▶ DATA SHOWN:
————
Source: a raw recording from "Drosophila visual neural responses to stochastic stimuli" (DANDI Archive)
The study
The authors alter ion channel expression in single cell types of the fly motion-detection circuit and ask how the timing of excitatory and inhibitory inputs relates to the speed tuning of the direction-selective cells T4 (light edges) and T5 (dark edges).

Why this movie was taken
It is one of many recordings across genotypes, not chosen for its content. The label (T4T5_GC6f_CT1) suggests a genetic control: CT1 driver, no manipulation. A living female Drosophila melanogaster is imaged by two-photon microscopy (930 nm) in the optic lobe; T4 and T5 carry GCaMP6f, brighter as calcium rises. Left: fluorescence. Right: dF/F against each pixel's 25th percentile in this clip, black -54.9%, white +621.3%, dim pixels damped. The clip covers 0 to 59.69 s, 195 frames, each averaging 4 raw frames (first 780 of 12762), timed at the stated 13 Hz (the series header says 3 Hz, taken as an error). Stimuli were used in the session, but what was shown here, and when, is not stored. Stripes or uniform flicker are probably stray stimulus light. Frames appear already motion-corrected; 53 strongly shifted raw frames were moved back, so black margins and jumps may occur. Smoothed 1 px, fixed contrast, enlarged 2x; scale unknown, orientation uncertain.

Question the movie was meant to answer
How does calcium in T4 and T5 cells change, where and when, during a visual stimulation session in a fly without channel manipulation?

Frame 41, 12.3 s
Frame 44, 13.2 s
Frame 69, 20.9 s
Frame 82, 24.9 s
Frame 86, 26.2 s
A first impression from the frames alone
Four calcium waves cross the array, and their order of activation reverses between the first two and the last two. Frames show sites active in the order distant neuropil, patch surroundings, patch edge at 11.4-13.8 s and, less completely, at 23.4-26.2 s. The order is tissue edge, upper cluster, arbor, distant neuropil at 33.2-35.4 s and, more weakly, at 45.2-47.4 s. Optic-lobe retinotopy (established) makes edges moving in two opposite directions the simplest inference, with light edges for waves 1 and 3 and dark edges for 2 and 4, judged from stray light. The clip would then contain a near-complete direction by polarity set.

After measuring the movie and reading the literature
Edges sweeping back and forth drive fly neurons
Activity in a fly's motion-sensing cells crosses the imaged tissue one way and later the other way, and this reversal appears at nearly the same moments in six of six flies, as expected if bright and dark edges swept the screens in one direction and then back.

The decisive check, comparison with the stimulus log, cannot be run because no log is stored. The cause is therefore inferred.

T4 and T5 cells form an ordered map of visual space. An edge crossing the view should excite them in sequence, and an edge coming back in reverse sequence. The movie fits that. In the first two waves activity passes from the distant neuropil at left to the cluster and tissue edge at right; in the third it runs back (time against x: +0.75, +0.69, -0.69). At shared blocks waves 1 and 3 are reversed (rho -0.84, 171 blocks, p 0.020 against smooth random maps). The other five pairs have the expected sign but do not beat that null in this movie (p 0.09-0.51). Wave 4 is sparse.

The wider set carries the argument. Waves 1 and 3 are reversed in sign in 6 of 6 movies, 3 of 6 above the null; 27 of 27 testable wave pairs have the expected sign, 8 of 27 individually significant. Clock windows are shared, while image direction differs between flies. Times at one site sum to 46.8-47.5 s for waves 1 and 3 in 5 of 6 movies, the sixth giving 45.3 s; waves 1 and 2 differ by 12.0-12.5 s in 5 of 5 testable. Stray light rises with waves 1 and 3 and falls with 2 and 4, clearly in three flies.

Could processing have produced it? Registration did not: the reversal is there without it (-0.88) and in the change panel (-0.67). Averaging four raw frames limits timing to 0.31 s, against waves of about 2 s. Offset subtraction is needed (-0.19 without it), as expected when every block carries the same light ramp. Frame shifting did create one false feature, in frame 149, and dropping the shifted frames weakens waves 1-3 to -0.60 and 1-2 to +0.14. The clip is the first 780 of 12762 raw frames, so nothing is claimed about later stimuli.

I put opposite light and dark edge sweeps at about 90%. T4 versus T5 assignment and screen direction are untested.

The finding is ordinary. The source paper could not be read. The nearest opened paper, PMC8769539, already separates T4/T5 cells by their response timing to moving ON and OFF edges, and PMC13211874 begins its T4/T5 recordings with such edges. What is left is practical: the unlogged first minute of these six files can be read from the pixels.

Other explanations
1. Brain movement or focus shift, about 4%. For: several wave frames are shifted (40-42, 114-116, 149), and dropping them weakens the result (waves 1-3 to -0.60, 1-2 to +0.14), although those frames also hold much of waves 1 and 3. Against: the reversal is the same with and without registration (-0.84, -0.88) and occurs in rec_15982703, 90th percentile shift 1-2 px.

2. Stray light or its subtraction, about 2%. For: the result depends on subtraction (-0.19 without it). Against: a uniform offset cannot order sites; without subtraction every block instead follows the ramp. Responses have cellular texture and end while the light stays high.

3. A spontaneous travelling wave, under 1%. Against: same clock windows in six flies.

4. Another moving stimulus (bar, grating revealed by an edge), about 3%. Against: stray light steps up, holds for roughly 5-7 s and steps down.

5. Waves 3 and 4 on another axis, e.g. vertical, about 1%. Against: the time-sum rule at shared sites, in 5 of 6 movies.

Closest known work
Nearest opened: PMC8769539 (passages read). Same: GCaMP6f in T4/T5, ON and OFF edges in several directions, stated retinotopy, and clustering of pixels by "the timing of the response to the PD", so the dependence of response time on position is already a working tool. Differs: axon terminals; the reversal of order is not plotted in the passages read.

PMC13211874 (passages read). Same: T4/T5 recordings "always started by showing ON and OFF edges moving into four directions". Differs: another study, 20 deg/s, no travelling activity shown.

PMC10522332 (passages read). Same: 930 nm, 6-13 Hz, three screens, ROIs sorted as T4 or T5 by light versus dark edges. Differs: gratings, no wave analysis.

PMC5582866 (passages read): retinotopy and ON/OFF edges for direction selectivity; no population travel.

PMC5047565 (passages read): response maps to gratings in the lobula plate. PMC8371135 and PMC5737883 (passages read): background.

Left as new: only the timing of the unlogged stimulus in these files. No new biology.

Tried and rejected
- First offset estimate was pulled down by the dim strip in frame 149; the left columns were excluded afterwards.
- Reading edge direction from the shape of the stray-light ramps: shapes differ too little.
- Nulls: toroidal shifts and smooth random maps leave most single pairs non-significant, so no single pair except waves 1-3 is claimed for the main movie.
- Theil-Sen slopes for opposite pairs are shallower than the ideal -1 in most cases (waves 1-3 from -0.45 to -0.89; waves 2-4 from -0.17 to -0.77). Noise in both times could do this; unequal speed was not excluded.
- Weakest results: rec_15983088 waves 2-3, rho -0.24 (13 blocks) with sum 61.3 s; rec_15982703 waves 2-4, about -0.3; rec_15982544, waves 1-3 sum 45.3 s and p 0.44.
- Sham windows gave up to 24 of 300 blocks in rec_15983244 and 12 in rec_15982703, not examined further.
————
▶ WORK INSTRUCTION:
Each entry should be duplicated exactly as it was given.

▶ RESPONSE BELOW:
Source: a raw recording from "Drosophila visual neural responses to stochastic stimuli" (DANDI Archive)
The study
The authors alter ion channel expression in single cell types of the fly motion-detection circuit and ask how the timing of excitatory and inhibitory inputs relates to the speed tuning of the direction-selective cells T4 (light edges) and T5 (dark edges).

Why this movie was taken
It is one of many recordings across genotypes, not chosen for its content. The label (T4T5_GC6f_CT1) suggests a genetic control: CT1 driver, no manipulation. A living female Drosophila melanogaster is imaged by two-photon microscopy (930 nm) in the optic lobe; T4 and T5 carry GCaMP6f, brighter as calcium rises. Left: fluorescence. Right: dF/F against each pixel's 25th percentile in this clip, black -54.9%, white +621.3%, dim pixels damped. The clip covers 0 to 59.69 s, 195 frames, each averaging 4 raw frames (first 780 of 12762), timed at the stated 13 Hz (the series header says 3 Hz, taken as an error). Stimuli were used in the session, but what was shown here, and when, is not stored. Stripes or uniform flicker are probably stray stimulus light. Frames appear already motion-corrected; 53 strongly shifted raw frames were moved back, so black margins and jumps may occur. Smoothed 1 px, fixed contrast, enlarged 2x; scale unknown, orientation uncertain.

Question the movie was meant to answer
How does calcium in T4 and T5 cells change, where and when, during a visual stimulation session in a fly without channel manipulation?

Frame 41, 12.3 s
Frame 44, 13.2 s
Frame 69, 20.9 s
Frame 82, 24.9 s
Frame 86, 26.2 s
A first impression from the frames alone
Four calcium waves cross the array, and their order of activation reverses between the first two and the last two. Frames show sites active in the order distant neuropil, patch surroundings, patch edge at 11.4-13.8 s and, less completely, at 23.4-26.2 s. The order is tissue edge, upper cluster, arbor, distant neuropil at 33.2-35.4 s and, more weakly, at 45.2-47.4 s. Optic-lobe retinotopy (established) makes edges moving in two opposite directions the simplest inference, with light edges for waves 1 and 3 and dark edges for 2 and 4, judged from stray light. The clip would then contain a near-complete direction by polarity set.

After measuring the movie and reading the literature
Edges sweeping back and forth drive fly neurons
Activity in a fly's motion-sensing cells crosses the imaged tissue one way and later the other way, and this reversal appears at nearly the same moments in six of six flies, as expected if bright and dark edges swept the screens in one direction and then back.

The decisive check, comparison with the stimulus log, cannot be run because no log is stored. The cause is therefore inferred.

T4 and T5 cells form an ordered map of visual space. An edge crossing the view should excite them in sequence, and an edge coming back in reverse sequence. The movie fits that. In the first two waves activity passes from the distant neuropil at left to the cluster and tissue edge at right; in the third it runs back (time against x: +0.75, +0.69, -0.69). At shared blocks waves 1 and 3 are reversed (rho -0.84, 171 blocks, p 0.020 against smooth random maps). The other five pairs have the expected sign but do not beat that null in this movie (p 0.09-0.51). Wave 4 is sparse.

The wider set carries the argument. Waves 1 and 3 are reversed in sign in 6 of 6 movies, 3 of 6 above the null; 27 of 27 testable wave pairs have the expected sign, 8 of 27 individually significant. Clock windows are shared, while image direction differs between flies. Times at one site sum to 46.8-47.5 s for waves 1 and 3 in 5 of 6 movies, the sixth giving 45.3 s; waves 1 and 2 differ by 12.0-12.5 s in 5 of 5 testable. Stray light rises with waves 1 and 3 and falls with 2 and 4, clearly in three flies.

Could processing have produced it? Registration did not: the reversal is there without it (-0.88) and in the change panel (-0.67). Averaging four raw frames limits timing to 0.31 s, against waves of about 2 s. Offset subtraction is needed (-0.19 without it), as expected when every block carries the same light ramp. Frame shifting did create one false feature, in frame 149, and dropping the shifted frames weakens waves 1-3 to -0.60 and 1-2 to +0.14. The clip is the first 780 of 12762 raw frames, so nothing is claimed about later stimuli.

I put opposite light and dark edge sweeps at about 90%. T4 versus T5 assignment and screen direction are untested.

The finding is ordinary. The source paper could not be read. The nearest opened paper, PMC8769539, already separates T4/T5 cells by their response timing to moving ON and OFF edges, and PMC13211874 begins its T4/T5 recordings with such edges. What is left is practical: the unlogged first minute of these six files can be read from the pixels.

Other explanations
1. Brain movement or focus shift, about 4%. For: several wave frames are shifted (40-42, 114-116, 149), and dropping them weakens the result (waves 1-3 to -0.60, 1-2 to +0.14), although those frames also hold much of waves 1 and 3. Against: the reversal is the same with and without registration (-0.84, -0.88) and occurs in rec_15982703, 90th percentile shift 1-2 px.

2. Stray light or its subtraction, about 2%. For: the result depends on subtraction (-0.19 without it). Against: a uniform offset cannot order sites; without subtraction every block instead follows the ramp. Responses have cellular texture and end while the light stays high.

3. A spontaneous travelling wave, under 1%. Against: same clock windows in six flies.

4. Another moving stimulus (bar, grating revealed by an edge), about 3%. Against: stray light steps up, holds for roughly 5-7 s and steps down.

5. Waves 3 and 4 on another axis, e.g. vertical, about 1%. Against: the time-sum rule at shared sites, in 5 of 6 movies.

Closest known work
Nearest opened: PMC8769539 (passages read). Same: GCaMP6f in T4/T5, ON and OFF edges in several directions, stated retinotopy, and clustering of pixels by "the timing of the response to the PD", so the dependence of response time on position is already a working tool. Differs: axon terminals; the reversal of order is not plotted in the passages read.

PMC13211874 (passages read). Same: T4/T5 recordings "always started by showing ON and OFF edges moving into four directions". Differs: another study, 20 deg/s, no travelling activity shown.

PMC10522332 (passages read). Same: 930 nm, 6-13 Hz, three screens, ROIs sorted as T4 or T5 by light versus dark edges. Differs: gratings, no wave analysis.

PMC5582866 (passages read): retinotopy and ON/OFF edges for direction selectivity; no population travel.

PMC5047565 (passages read): response maps to gratings in the lobula plate. PMC8371135 and PMC5737883 (passages read): background.

Left as new: only the timing of the unlogged stimulus in these files. No new biology.

Tried and rejected
- First offset estimate was pulled down by the dim strip in frame 149; the left columns were excluded afterwards.
- Reading edge direction from the shape of the stray-light ramps: shapes differ too little.
- Nulls: toroidal shifts and smooth random maps leave most single pairs non-significant, so no single pair except waves 1-3 is claimed for the main movie.
- Theil-Sen slopes for opposite pairs are shallower than the ideal -1 in most cases (waves 1-3 from -0.45 to -0.89; waves 2-4 from -0.17 to -0.77). Noise in both times could do this; unequal speed was not excluded.
- Weakest results: rec_15983088 waves 2-3, rho -0.24 (13 blocks) with sum 61.3 s; rec_15982703 waves 2-4, about -0.3; rec_15982544, waves 1-3 sum 45.3 s and p 0.44.
- Sham windows gave up to 24 of 300 blocks in rec_15983244 and 12 in rec_15982703, not examined further.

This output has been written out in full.